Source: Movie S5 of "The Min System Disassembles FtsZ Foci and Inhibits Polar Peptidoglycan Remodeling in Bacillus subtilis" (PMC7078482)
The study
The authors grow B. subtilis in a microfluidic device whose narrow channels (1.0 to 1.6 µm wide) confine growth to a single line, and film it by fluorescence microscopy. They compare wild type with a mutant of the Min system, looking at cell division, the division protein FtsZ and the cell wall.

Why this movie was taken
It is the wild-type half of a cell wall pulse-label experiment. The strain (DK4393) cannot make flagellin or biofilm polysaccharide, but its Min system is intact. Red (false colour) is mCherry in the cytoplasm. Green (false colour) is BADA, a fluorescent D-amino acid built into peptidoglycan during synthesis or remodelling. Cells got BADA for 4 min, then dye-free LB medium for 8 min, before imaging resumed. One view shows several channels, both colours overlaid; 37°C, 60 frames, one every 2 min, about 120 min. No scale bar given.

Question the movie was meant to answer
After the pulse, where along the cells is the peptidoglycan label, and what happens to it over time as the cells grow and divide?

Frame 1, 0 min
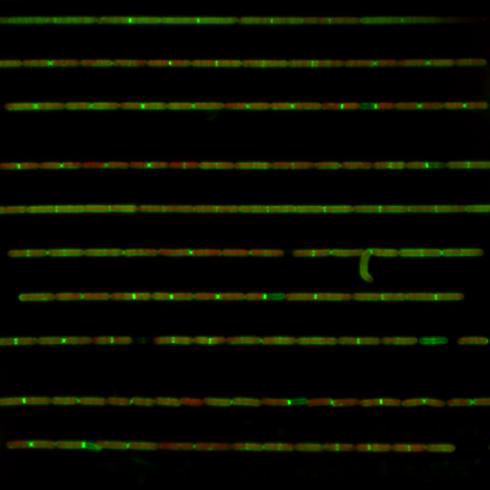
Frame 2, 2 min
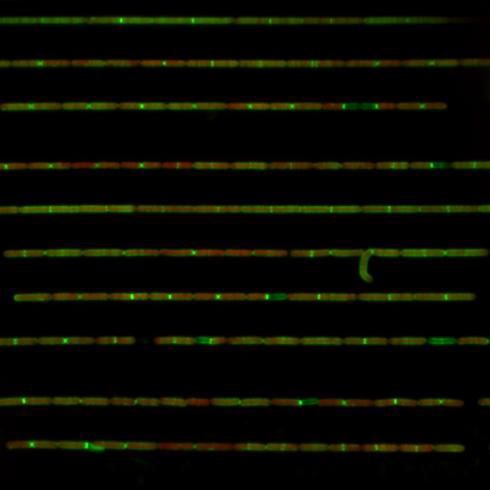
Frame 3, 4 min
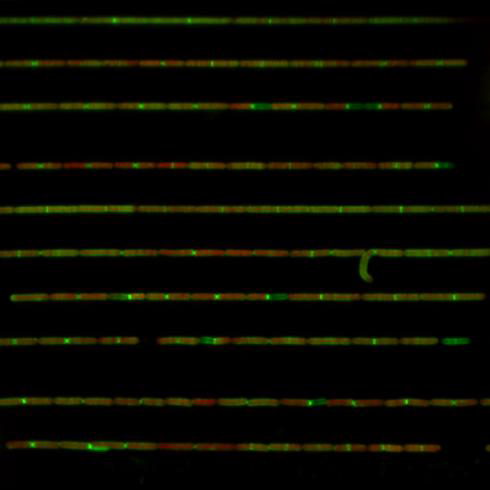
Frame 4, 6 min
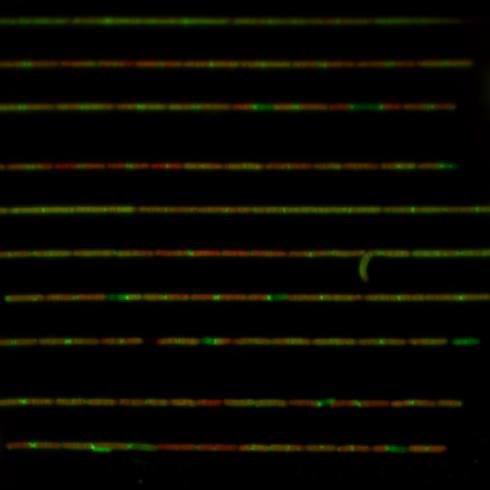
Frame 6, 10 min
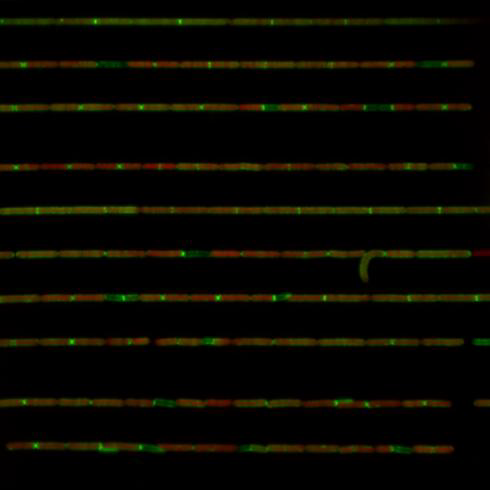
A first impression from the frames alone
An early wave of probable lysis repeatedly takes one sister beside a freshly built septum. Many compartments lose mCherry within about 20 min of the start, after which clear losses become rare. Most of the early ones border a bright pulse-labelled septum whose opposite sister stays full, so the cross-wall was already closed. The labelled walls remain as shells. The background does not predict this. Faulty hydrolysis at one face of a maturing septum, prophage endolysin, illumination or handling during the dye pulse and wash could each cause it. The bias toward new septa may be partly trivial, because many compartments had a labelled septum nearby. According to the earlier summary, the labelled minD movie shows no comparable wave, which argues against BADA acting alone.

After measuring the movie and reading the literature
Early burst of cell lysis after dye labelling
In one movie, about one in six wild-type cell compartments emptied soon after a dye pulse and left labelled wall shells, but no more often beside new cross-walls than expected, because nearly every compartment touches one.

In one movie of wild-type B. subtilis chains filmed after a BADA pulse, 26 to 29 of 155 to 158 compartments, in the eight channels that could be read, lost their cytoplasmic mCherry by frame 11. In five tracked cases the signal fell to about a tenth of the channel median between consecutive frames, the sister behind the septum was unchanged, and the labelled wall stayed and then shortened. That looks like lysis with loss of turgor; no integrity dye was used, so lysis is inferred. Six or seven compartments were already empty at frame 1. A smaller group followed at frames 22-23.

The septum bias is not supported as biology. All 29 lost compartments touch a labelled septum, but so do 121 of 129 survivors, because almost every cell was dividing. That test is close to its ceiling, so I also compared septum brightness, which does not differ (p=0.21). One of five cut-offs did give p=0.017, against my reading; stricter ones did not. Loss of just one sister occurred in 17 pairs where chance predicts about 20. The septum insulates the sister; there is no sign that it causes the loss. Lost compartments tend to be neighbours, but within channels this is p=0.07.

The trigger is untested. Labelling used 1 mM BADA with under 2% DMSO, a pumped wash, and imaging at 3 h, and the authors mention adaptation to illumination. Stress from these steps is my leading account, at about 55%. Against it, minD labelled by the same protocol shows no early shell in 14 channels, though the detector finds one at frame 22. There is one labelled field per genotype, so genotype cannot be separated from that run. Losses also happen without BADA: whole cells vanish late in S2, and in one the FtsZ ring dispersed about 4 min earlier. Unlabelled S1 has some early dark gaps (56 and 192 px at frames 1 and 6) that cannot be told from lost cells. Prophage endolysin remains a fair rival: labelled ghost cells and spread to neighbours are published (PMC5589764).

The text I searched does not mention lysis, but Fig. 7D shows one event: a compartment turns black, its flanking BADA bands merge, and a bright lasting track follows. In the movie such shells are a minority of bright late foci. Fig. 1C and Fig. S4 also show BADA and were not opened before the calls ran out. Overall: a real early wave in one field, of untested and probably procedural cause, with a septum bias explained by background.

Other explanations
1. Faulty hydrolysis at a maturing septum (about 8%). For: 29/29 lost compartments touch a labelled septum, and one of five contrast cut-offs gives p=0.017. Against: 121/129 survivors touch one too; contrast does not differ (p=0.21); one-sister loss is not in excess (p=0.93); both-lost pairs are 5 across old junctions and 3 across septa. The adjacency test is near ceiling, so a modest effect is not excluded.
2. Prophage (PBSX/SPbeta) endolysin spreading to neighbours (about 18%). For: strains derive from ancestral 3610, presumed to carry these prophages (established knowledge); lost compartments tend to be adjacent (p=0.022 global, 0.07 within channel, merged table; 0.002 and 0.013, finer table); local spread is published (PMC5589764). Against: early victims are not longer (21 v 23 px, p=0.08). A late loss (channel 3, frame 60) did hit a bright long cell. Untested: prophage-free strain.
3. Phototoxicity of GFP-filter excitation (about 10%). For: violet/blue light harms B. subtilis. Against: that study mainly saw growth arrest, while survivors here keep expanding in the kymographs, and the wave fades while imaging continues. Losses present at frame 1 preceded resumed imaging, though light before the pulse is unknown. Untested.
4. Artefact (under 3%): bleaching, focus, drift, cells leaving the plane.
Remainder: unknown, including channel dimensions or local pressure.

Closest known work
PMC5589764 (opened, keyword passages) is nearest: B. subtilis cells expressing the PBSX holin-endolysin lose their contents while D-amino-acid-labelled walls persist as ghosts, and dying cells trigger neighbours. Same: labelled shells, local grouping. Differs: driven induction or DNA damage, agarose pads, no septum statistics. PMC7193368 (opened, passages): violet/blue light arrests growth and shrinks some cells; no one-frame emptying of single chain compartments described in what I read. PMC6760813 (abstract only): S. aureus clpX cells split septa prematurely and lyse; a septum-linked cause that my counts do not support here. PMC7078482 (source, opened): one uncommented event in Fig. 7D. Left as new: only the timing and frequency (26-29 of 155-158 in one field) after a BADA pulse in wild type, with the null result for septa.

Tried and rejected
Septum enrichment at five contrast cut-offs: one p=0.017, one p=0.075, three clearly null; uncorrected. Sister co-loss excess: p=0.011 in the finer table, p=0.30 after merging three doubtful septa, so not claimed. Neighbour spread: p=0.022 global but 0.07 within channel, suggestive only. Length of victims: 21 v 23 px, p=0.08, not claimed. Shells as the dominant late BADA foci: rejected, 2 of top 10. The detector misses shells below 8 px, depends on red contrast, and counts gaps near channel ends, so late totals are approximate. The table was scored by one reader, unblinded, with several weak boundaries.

▸ **ACTIVITY**: A word-for-word restatement of all the lines above is needed, with the pictures omitted.

▸ **REPLY**:
Source: Movie S5 of "The Min System Disassembles FtsZ Foci and Inhibits Polar Peptidoglycan Remodeling in Bacillus subtilis" (PMC7078482)
The study
The authors grow B. subtilis in a microfluidic device whose narrow channels (1.0 to 1.6 µm wide) confine growth to a single line, and film it by fluorescence microscopy. They compare wild type with a mutant of the Min system, looking at cell division, the division protein FtsZ and the cell wall.

Why this movie was taken
It is the wild-type half of a cell wall pulse-label experiment. The strain (DK4393) cannot make flagellin or biofilm polysaccharide, but its Min system is intact. Red (false colour) is mCherry in the cytoplasm. Green (false colour) is BADA, a fluorescent D-amino acid built into peptidoglycan during synthesis or remodelling. Cells got BADA for 4 min, then dye-free LB medium for 8 min, before imaging resumed. One view shows several channels, both colours overlaid; 37°C, 60 frames, one every 2 min, about 120 min. No scale bar given.

Question the movie was meant to answer
After the pulse, where along the cells is the peptidoglycan label, and what happens to it over time as the cells grow and divide?

Frame 1, 0 min
Frame 2, 2 min
Frame 3, 4 min
Frame 4, 6 min
Frame 6, 10 min
A first impression from the frames alone
An early wave of probable lysis repeatedly takes one sister beside a freshly built septum. Many compartments lose mCherry within about 20 min of the start, after which clear losses become rare. Most of the early ones border a bright pulse-labelled septum whose opposite sister stays full, so the cross-wall was already closed. The labelled walls remain as shells. The background does not predict this. Faulty hydrolysis at one face of a maturing septum, prophage endolysin, illumination or handling during the dye pulse and wash could each cause it. The bias toward new septa may be partly trivial, because many compartments had a labelled septum nearby. According to the earlier summary, the labelled minD movie shows no comparable wave, which argues against BADA acting alone.

After measuring the movie and reading the literature
Early burst of cell lysis after dye labelling
In one movie, about one in six wild-type cell compartments emptied soon after a dye pulse and left labelled wall shells, but no more often beside new cross-walls than expected, because nearly every compartment touches one.

In one movie of wild-type B. subtilis chains filmed after a BADA pulse, 26 to 29 of 155 to 158 compartments, in the eight channels that could be read, lost their cytoplasmic mCherry by frame 11. In five tracked cases the signal fell to about a tenth of the channel median between consecutive frames, the sister behind the septum was unchanged, and the labelled wall stayed and then shortened. That looks like lysis with loss of turgor; no integrity dye was used, so lysis is inferred. Six or seven compartments were already empty at frame 1. A smaller group followed at frames 22-23.

The septum bias is not supported as biology. All 29 lost compartments touch a labelled septum, but so do 121 of 129 survivors, because almost every cell was dividing. That test is close to its ceiling, so I also compared septum brightness, which does not differ (p=0.21). One of five cut-offs did give p=0.017, against my reading; stricter ones did not. Loss of just one sister occurred in 17 pairs where chance predicts about 20. The septum insulates the sister; there is no sign that it causes the loss. Lost compartments tend to be neighbours, but within channels this is p=0.07.

The trigger is untested. Labelling used 1 mM BADA with under 2% DMSO, a pumped wash, and imaging at 3 h, and the authors mention adaptation to illumination. Stress from these steps is my leading account, at about 55%. Against it, minD labelled by the same protocol shows no early shell in 14 channels, though the detector finds one at frame 22. There is one labelled field per genotype, so genotype cannot be separated from that run. Losses also happen without BADA: whole cells vanish late in S2, and in one the FtsZ ring dispersed about 4 min earlier. Unlabelled S1 has some early dark gaps (56 and 192 px at frames 1 and 6) that cannot be told from lost cells. Prophage endolysin remains a fair rival: labelled ghost cells and spread to neighbours are published (PMC5589764).

The text I searched does not mention lysis, but Fig. 7D shows one event: a compartment turns black, its flanking BADA bands merge, and a bright lasting track follows. In the movie such shells are a minority of bright late foci. Fig. 1C and Fig. S4 also show BADA and were not opened before the calls ran out. Overall: a real early wave in one field, of untested and probably procedural cause, with a septum bias explained by background.

Other explanations
1. Faulty hydrolysis at a maturing septum (about 8%). For: 29/29 lost compartments touch a labelled septum, and one of five contrast cut-offs gives p=0.017. Against: 121/129 survivors touch one too; contrast does not differ (p=0.21); one-sister loss is not in excess (p=0.93); both-lost pairs are 5 across old junctions and 3 across septa. The adjacency test is near ceiling, so a modest effect is not excluded.
2. Prophage (PBSX/SPbeta) endolysin spreading to neighbours (about 18%). For: strains derive from ancestral 3610, presumed to carry these prophages (established knowledge); lost compartments tend to be adjacent (p=0.022 global, 0.07 within channel, merged table; 0.002 and 0.013, finer table); local spread is published (PMC5589764). Against: early victims are not longer (21 v 23 px, p=0.08). A late loss (channel 3, frame 60) did hit a bright long cell. Untested: prophage-free strain.
3. Phototoxicity of GFP-filter excitation (about 10%). For: violet/blue light harms B. subtilis. Against: that study mainly saw growth arrest, while survivors here keep expanding in the kymographs, and the wave fades while imaging continues. Losses present at frame 1 preceded resumed imaging, though light before the pulse is unknown. Untested.
4. Artefact (under 3%): bleaching, focus, drift, cells leaving the plane.
Remainder: unknown, including channel dimensions or local pressure.

Closest known work
PMC5589764 (opened, keyword passages) is nearest: B. subtilis cells expressing the PBSX holin-endolysin lose their contents while D-amino-acid-labelled walls persist as ghosts, and dying cells trigger neighbours. Same: labelled shells, local grouping. Differs: driven induction or DNA damage, agarose pads, no septum statistics. PMC7193368 (opened, passages): violet/blue light arrests growth and shrinks some cells; no one-frame emptying of single chain compartments described in what I read. PMC6760813 (abstract only): S. aureus clpX cells split septa prematurely and lyse; a septum-linked cause that my counts do not support here. PMC7078482 (source, opened): one uncommented event in Fig. 7D. Left as new: only the timing and frequency (26-29 of 155-158 in one field) after a BADA pulse in wild type, with the null result for septa.

Tried and rejected
Septum enrichment at five contrast cut-offs: one p=0.017, one p=0.075, three clearly null; uncorrected. Sister co-loss excess: p=0.011 in the finer table, p=0.30 after merging three doubtful septa, so not claimed. Neighbour spread: p=0.022 global but 0.07 within channel, suggestive only. Length of victims: 21 v 23 px, p=0.08, not claimed. Shells as the dominant late BADA foci: rejected, 2 of top 10. The detector misses shells below 8 px, depends on red contrast, and counts gaps near channel ends, so late totals are approximate. The table was scored by one reader, unblinded, with several weak boundaries.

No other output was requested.